For those who thinks that wetpaint is a "free" wiki, it's not. It's neither free as in "libre" nor free as in "free beer". Wetpaint inserts Google Ads in your wiki without providing a paid subscription plan to remove them. Let's look at the problem this way: if the traffic of your wiki stay low, then any $2/month hosting solution will be sufficient to host your website; but if your web traffic starts to go up, then WetPaint takes 100% of the advertising profits generated by your content.

No matter how you look at it, the content of your wiki is worth more than $10/month, the price to get an hosted wiki. As, Jacob Nielsen pointed out long before me, free solutions have terrific costs. If you think that the wiki that you are starting is not even worth $10/month; then starting a wiki might not be a good idea in the first place.

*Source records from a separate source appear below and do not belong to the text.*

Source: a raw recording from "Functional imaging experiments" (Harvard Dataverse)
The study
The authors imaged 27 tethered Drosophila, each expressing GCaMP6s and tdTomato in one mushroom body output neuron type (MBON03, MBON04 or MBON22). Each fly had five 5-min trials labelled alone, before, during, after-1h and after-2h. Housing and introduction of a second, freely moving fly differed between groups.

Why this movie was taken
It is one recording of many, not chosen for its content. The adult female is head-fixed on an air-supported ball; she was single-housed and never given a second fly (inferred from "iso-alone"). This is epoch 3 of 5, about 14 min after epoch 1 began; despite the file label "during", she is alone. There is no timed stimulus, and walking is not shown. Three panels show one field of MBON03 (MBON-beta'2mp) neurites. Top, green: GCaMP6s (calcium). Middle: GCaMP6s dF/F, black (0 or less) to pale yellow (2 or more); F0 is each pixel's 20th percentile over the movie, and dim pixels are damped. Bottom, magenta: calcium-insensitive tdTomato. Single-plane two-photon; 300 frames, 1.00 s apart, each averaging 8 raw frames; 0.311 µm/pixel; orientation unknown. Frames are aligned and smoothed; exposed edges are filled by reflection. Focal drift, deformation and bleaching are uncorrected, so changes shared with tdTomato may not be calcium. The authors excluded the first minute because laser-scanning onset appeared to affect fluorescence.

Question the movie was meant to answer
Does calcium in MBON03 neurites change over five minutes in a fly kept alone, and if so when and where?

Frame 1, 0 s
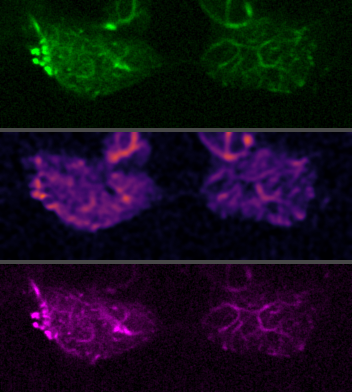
MBON03 is a mushroom body output neuron. Its dendrites gather input from Kenyon cell axons in the β'2m and β'2p compartments of the opposite hemisphere's lobe, and its axon carries the sum to the crepine and superior medial protocerebrum (PMC4273437). In other work it belongs to a glutamatergic group whose joint activation repels flies, and learning changes its odour drive (PMC4416108); lines covering fewer of these cells gave no significant aversion (PMC4273436). When the neuron depolarises, calcium enters its neurites and GCaMP6s brightens within a second or so and dims over seconds. This recording asks how much that calcium drifts or fluctuates in a fly left alone, with no stimulus to drive it.

Two neurite fields lie on either side of a nearly empty gap, probably the midline, each a fine mesh woven around unlabelled profiles. The large varicosities along the outer edge of one field are bright in tdTomato too, so much of their brightness reflects volume or expression. The looped processes above are strong in GCaMP6s but weak in tdTomato; their identity is uncertain, and one driver for this cell type can also label its neighbour MBON-γ5β'2a with some reporters (PMC4273437).

GCaMP6s begins above its baseline on both sides, moderately in the meshes and most in the loops. This could be genuinely raised calcium, but scan onset, focus or later bleaching could also produce it, so one frame cannot decide.

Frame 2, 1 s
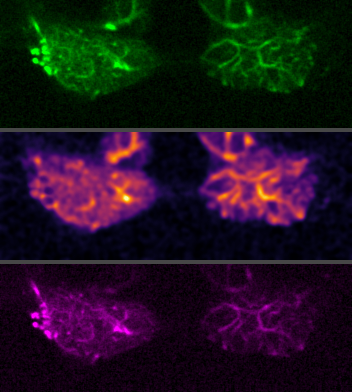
MBON03 calcium rises within one second on both sides of the gap. GCaMP6s climbs through both meshes, roughly doubling its excess in the field with curved branches, while tdTomato changes by only about a tenth and keeps its branch pattern. Bleaching or a focus shift is therefore unlikely to explain this step, whatever either added to the high starting level. Near-simultaneous rises on both sides suggest shared input to the left and right neurons, though one-second sampling cannot show which side led.

The gain is prominent along the thicker branches, at the bright junction in one field and the curved branches in the other. Depolarisation may bring in most calcium there, but fine neurites mixed with unlabelled tissue can also look weaker. The large varicosities join in more weakly: their GCaMP6s rises by about a third of its starting excess, so they probably share the drive but respond less, perhaps because of their size or calcium buffering. The upper loops gain about as much as the meshes, from a higher start.

With scanning just begun, the fly may be reacting to the laser, so this need not be spontaneous activity.

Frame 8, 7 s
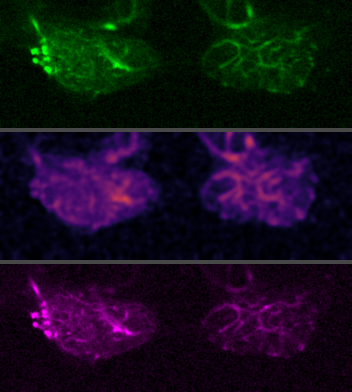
MBON03 calcium peaks at about 1-2 s and then subsides in both fields, probably because drive to the left and right neurons wanes while pumps and exchangers clear the calcium. GCaMP6s dims through the meshes over the next five seconds but stays above baseline. This is slow enough to suggest that firing tapers rather than stops, although slow GCaMP6s unbinding also stretches the fall. The two meshes decline in parallel: each keeps a little over three quarters of its excess at 4 s and about half to three fifths at 7 s. The loops differ more, since the one above the varicosity-bearing field loses two fifths of its excess by 4 s while its partner is still close to its peak.

tdTomato keeps its overall brightness and, through 6 s, much the same branch pattern, so most of this decline is probably calcium. By 7 s the tissue has moved slightly relative to the focal plane, so the last drop along individual thick branches is less certain. The varicosities also dim, more gradually than the meshes, which fits shared drive with a smaller calcium change there.

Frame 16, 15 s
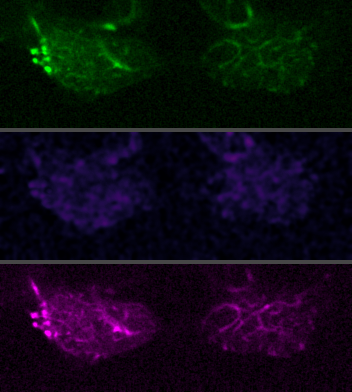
MBON03 calcium falls most of the way back to baseline in both fields, so the early episode of raised activity is probably ending on the left and right together. GCaMP6s loses much of its remaining excess between 7 and about 11 s, then fades slowly to a weak, patchy signal by 15 s. That fast-then-slow course fits drive being withdrawn while calcium is extruded and GCaMP6s releases what it has bound, perhaps with some residual firing.

tdTomato stays about as bright, and the curved branches remain sharply visible in it while their GCaMP6s fades, so bleaching or loss of focus is unlikely to explain most of the drop. The junction and curved branches, which gained strongly, also lose most, leaving calcium more even across each mesh. The upper loops stay slightly higher, as before.

Baseline here means this neuron's low level in this movie, not silence. The same fly's four other recordings also open with a GCaMP6s rise over the first 1-2 s and a decay over the following seconds, so this episode is probably tied to the start of scanning, perhaps a response to the light, rather than a spontaneous bout.

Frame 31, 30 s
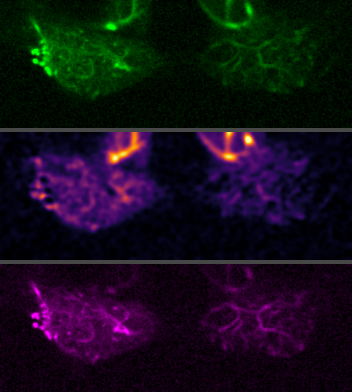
MBON03 calcium settles to its low baseline on both sides by about 18-22 s, then a second rise begins, so the neuron probably receives renewed drive without any timed stimulus. The looped processes brighten first, at about 25 s, and most strongly by 30 s. The mesh beside the varicosities follows clearly by 28 s, while the opposite mesh gains less and mostly between 28 and 30 s. This order differs from the opening episode, when the meshes dominated, so the loops may be a separate compartment of MBON03 or another neuron carrying GCaMP6s.

Some of the gain is movement: tdTomato shows the junction and curved branches changing shape and the loops becoming slightly more visible, and a dark band beside the junction marks its displacement. However, the diffuse mesh gains GCaMP6s without a matching tdTomato rise, which supports real calcium entry. A second episode weakens the idea that activity is only a response to scan onset, although this is still within the excluded first minute.

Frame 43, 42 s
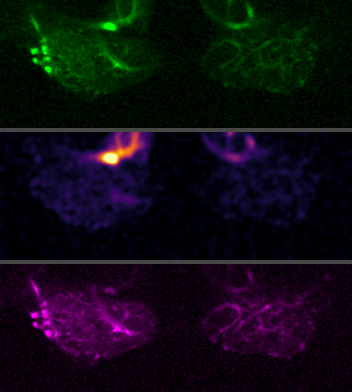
MBON03 calcium in the mesh beside the varicosities peaks near 32 s and returns almost to baseline by 42 s, so the second episode probably ends as input weakens and calcium is extruded. The opposite mesh changes less and fades mainly after 38 s. The first clear loss, between 32 and 34 s, comes while tdTomato keeps nearly the same branch pattern, so this fall in diffuse GCaMP6s is probably real. The later drop along the junction and thick branches is less certain, because tdTomato shows both fields changing shape after 34 s.

The looped processes separate from the meshes and from each other. Both sets dim by 36-38 s, but the loop above the varicosity-bearing field brightens again at its base by 40 s while its partner keeps fading. This could be local calcium entry or activity in another neuron. However, the base also becomes a more compact patch in tdTomato, so a bright process moving into focus probably contributes.

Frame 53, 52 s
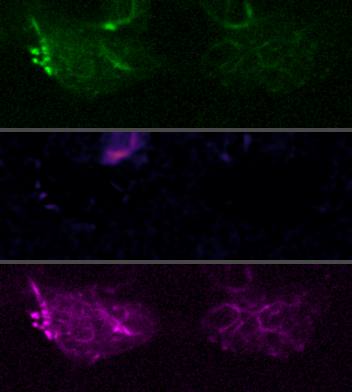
MBON03 calcium finishes its second decline and reaches its lowest level so far, probably because input is weak and extrusion now outpaces entry. The last excess GCaMP6s leaves the opposite mesh by about 45 s and the varicosity-bearing mesh by about 47-49 s. tdTomato keeps much the same brightness and branches through 50 s, so this small loss is probably mostly calcium. By 52 s both meshes sit at or below their movie baseline, but tdTomato then shows the opposite branches joined differently and the junction altered, so movement may deepen that final dip.

The looped processes outlast the meshes. The base of the loop above the varicosity-bearing field dims steeply until 45-47 s, then slowly, and remains raised at 52 s; its partner nearly reaches baseline by 49-50 s. The base's tdTomato patch also loses nearly half its brightness between 41 and 47 s, so a process leaving focus, or GCaMP6s light leaking into the tdTomato channel, could account for the shared change, and the size of the calcium fall there is uncertain. The longer-lasting signal still fits a separately driven compartment or another neuron, which these frames cannot distinguish.

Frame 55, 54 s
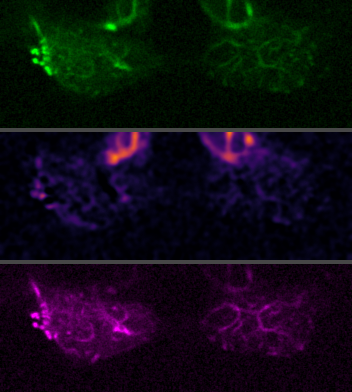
Calcium probably rises again in the looped processes on both sides, ending the quiet spell with a third episode that no timed stimulus explains. Between 52 and 54 s GCaMP6s climbs steeply along both loops, including the one that had nearly reached baseline, while the two MBON03 meshes gain much less. The loops are stronger here, but the meshes start within about the same second, so these frames do not establish that the loops began first. The joint rise suggests input shared across the midline.

The brain moves abruptly as this rise begins: at 53 s tdTomato shows both branch patterns distorted, so the loop base's brief flare and the patchy mesh signal then are unreliable. By 54 s the opposite branches largely regain their 52 s form. In the partner loop tdTomato gains far less than GCaMP6s, which supports real calcium entry; in the loop above the varicosity-bearing field the two channels rise more nearly together, so its gain is less certain. The junction remains altered, making the nearby mesh gain less certain too. Such motion could accompany a movement by the fly that also drives these neurites, but her behaviour is not shown.

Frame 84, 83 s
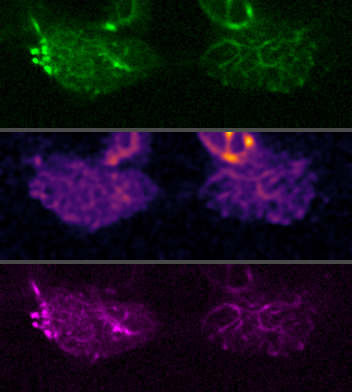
MBON03 completes its third calcium episode and enters a fourth after the excluded first minute, so scan onset alone becomes a poorer explanation than recurring drive. The looped processes keep climbing after 54 s, and both meshes reach a broad plateau from about 56 to 66 s. The loop above the varicosity-bearing field is highest near 64 s, after its partner has dimmed. The opposite mesh makes a last rise at 66-67 s; tdTomato brightens there by about a tenth as the tissue shifts, so focus contributes. Calcium then falls everywhere, nearly reaching baseline by 73-78 s. tdTomato shows the junction and opposite branches reshaped at 68 s, so movement probably exaggerates the loops' steep drop.

At about 79 s both fields are abruptly displaced for a second or two, in much the same way as at 53 s, and calcium rises immediately afterwards. The loops brighten first, by a second or two, and both meshes follow by 82-83 s. The gain outlasts the displacement and tdTomato does not brighten to match, which supports real calcium entry. Broad, bilateral recruitment suggests common input, perhaps from Kenyon cells or a change in the fly's state linked to the movement. This time the partner loop is stronger, so the two loops share timing but not strength.

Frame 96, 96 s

You end-up advertising for your competitors

The worst part of the WetPaint ads is actually the accuracy of the Google Ads system. Indeed, the Google algorithm are really efficient to optimize the ads displayed on your wiki. But what are the ads the most relevant to your wiki content? Well, it's simply the ads of your competitors. Choosing WetPaint means that you are granting your competitors the right to advertise on your website.

This is the WetPaint trap; and I have been sufficiently foolish to fall for it for almost two weeks. Actually WetPaint people are smart, thus, as long as they are able to track you (through Cookies), WetPaint don't display any ads. The longer it takes to realize the situation, the more painful the migration. Migrate now or you will soon experiment the true cost of this free application.